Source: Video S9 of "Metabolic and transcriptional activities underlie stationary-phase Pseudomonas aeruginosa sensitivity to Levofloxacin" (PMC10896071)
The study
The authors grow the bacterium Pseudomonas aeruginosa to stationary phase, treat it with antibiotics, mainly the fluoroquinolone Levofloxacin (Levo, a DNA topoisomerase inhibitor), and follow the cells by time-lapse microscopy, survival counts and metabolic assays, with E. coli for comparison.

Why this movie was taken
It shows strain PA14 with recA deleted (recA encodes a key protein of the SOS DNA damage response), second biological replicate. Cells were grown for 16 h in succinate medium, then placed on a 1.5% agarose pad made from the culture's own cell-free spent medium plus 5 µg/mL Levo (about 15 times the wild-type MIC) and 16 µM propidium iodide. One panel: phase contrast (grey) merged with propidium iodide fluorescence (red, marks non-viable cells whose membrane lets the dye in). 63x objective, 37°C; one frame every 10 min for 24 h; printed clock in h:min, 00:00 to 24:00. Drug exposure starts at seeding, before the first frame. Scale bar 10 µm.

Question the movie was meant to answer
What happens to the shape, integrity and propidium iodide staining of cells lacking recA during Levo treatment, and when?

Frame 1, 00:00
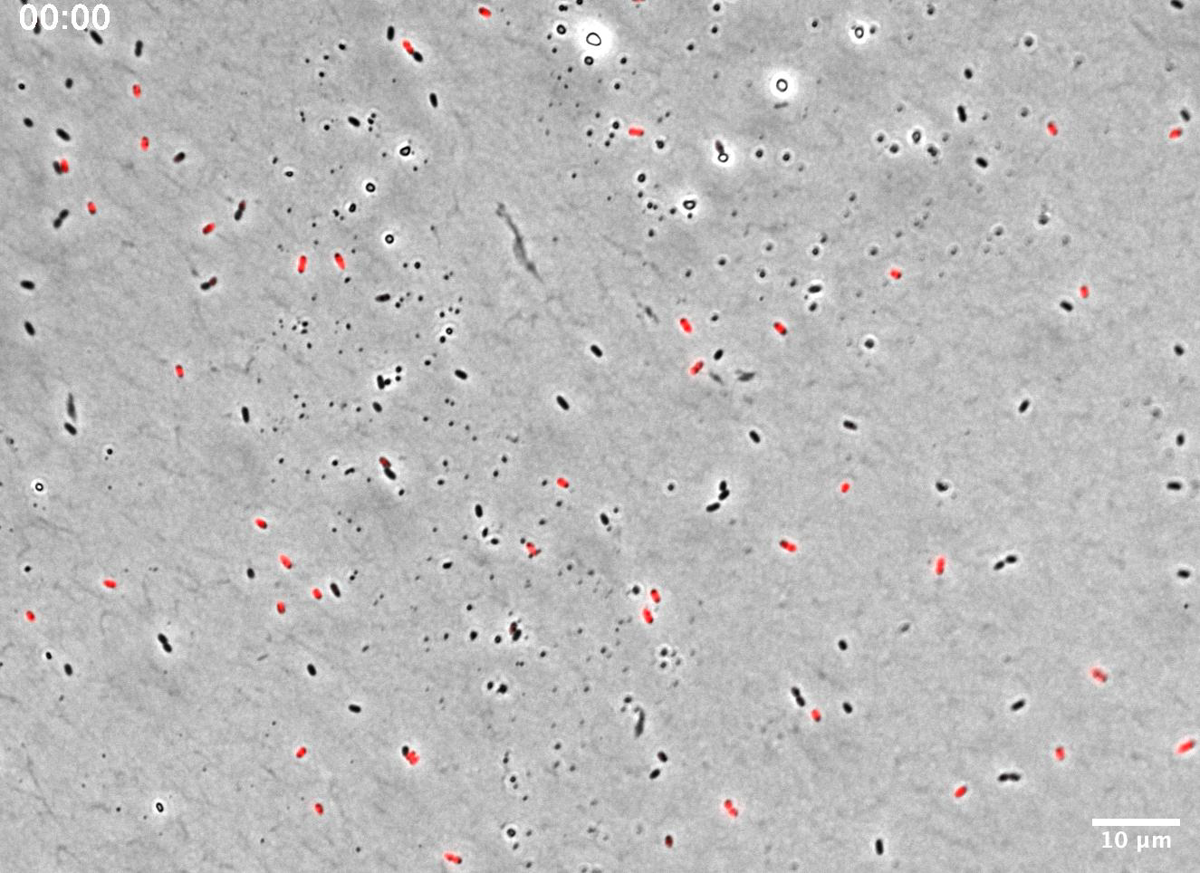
These are single *Pseudomonas aeruginosa* rods lacking RecA, held in their own spent medium, so they have little fuel for growth and probably little DNA replication under way. Levofloxacin traps gyrase and topoisomerase IV on cut DNA, and these complexes can become double-strand breaks. Normally RecA coats exposed single-stranded DNA, drives recombinational repair and triggers LexA self-cleavage, switching on the SOS genes. In *P. aeruginosa*, other work shows RecA also relieves repression of the pyocin genes, whose endolysin can burst the cell. This strain should lack all three responses, so the movie asks whether damaged cells still change shape, lyse or become permeable, and when.

At the start, the cells are short, compact rods about 1.5–2 µm long, typical of stationary phase, with no filaments. Most exclude propidium iodide and stay phase-dark, so their envelopes are intact and their cytoplasm dense, though this does not prove they can regrow. A substantial minority, perhaps a third, already take up the dye while keeping their rod shape. Some lie against unstained partners, so permeability was lost cell by cell. These deaths probably reflect starvation and the poor baseline viability of recA mutants; the drug exposure before imaging could contribute, but one frame cannot separate these. The many small round particles are probably not cells.

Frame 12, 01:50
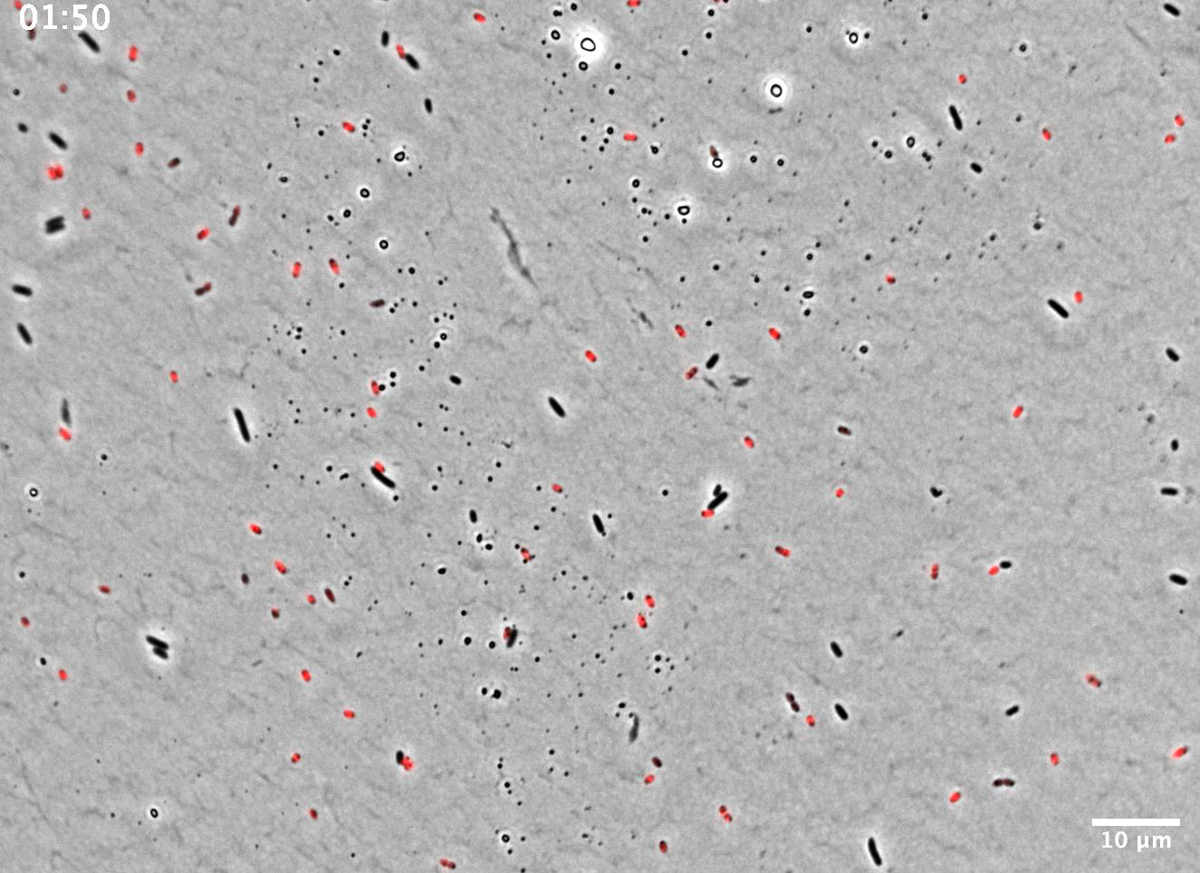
The surviving cells split into two fates within the first two hours: some resume growth, while a large share become permeable without growing. Nearly half of the rods that excluded propidium iodide at the start take it up in the first hour, about 28 of some 65, with a dozen or so already positive by 00:20. Very few follow between 01:00 and 01:50. The earliest may partly be dead cells still filling with dye, and the rest were probably failing at seeding or succumb soon after meeting fresh pad, drug and dye together. They are compact rods that had barely lengthened, so this wave does not depend on growth. They keep their rod outlines, so permeability comes without visible bursting, and growing cells lie directly beside stained ones.

Meanwhile, many of the remaining dye-excluding rods lengthen, the fastest from about 2 to just over 4 µm, and stay phase-dark, so their envelopes are intact and wall synthesis is active. This corrects my earlier emphasis on scarce fuel: spent medium plus fresh air on the pad evidently supports some growth. Since RecA is absent, this elongation cannot depend on the classical SOS response. A doubling in length could still be ordinary growth before division; if it continues, damaged or unsegregated chromosomes probably block septation. Fate is therefore decided cell by cell, probably by prior damage and energy reserves.

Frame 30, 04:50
:::::
▶ [TASK ITEM]
Would you copy the lines above exactly, starting with the one that has "The authors grow" and ending with the one that has "These are single", both included, without the pictures?

▶ [PROBLEM SOLUTION]
The authors grow the bacterium Pseudomonas aeruginosa to stationary phase, treat it with antibiotics, mainly the fluoroquinolone Levofloxacin (Levo, a DNA topoisomerase inhibitor), and follow the cells by time-lapse microscopy, survival counts and metabolic assays, with E. coli for comparison.

Why this movie was taken
It shows strain PA14 with recA deleted (recA encodes a key protein of the SOS DNA damage response), second biological replicate. Cells were grown for 16 h in succinate medium, then placed on a 1.5% agarose pad made from the culture's own cell-free spent medium plus 5 µg/mL Levo (about 15 times the wild-type MIC) and 16 µM propidium iodide. One panel: phase contrast (grey) merged with propidium iodide fluorescence (red, marks non-viable cells whose membrane lets the dye in). 63x objective, 37°C; one frame every 10 min for 24 h; printed clock in h:min, 00:00 to 24:00. Drug exposure starts at seeding, before the first frame. Scale bar 10 µm.

Question the movie was meant to answer
What happens to the shape, integrity and propidium iodide staining of cells lacking recA during Levo treatment, and when?

Frame 1, 00:00
These are single *Pseudomonas aeruginosa* rods lacking RecA, held in their own spent medium, so they have little fuel for growth and probably little DNA replication under way. Levofloxacin traps gyrase and topoisomerase IV on cut DNA, and these complexes can become double-strand breaks. Normally RecA coats exposed single-stranded DNA, drives recombinational repair and triggers LexA self-cleavage, switching on the SOS genes. In *P. aeruginosa*, other work shows RecA also relieves repression of the pyocin genes, whose endolysin can burst the cell. This strain should lack all three responses, so the movie asks whether damaged cells still change shape, lyse or become permeable, and when.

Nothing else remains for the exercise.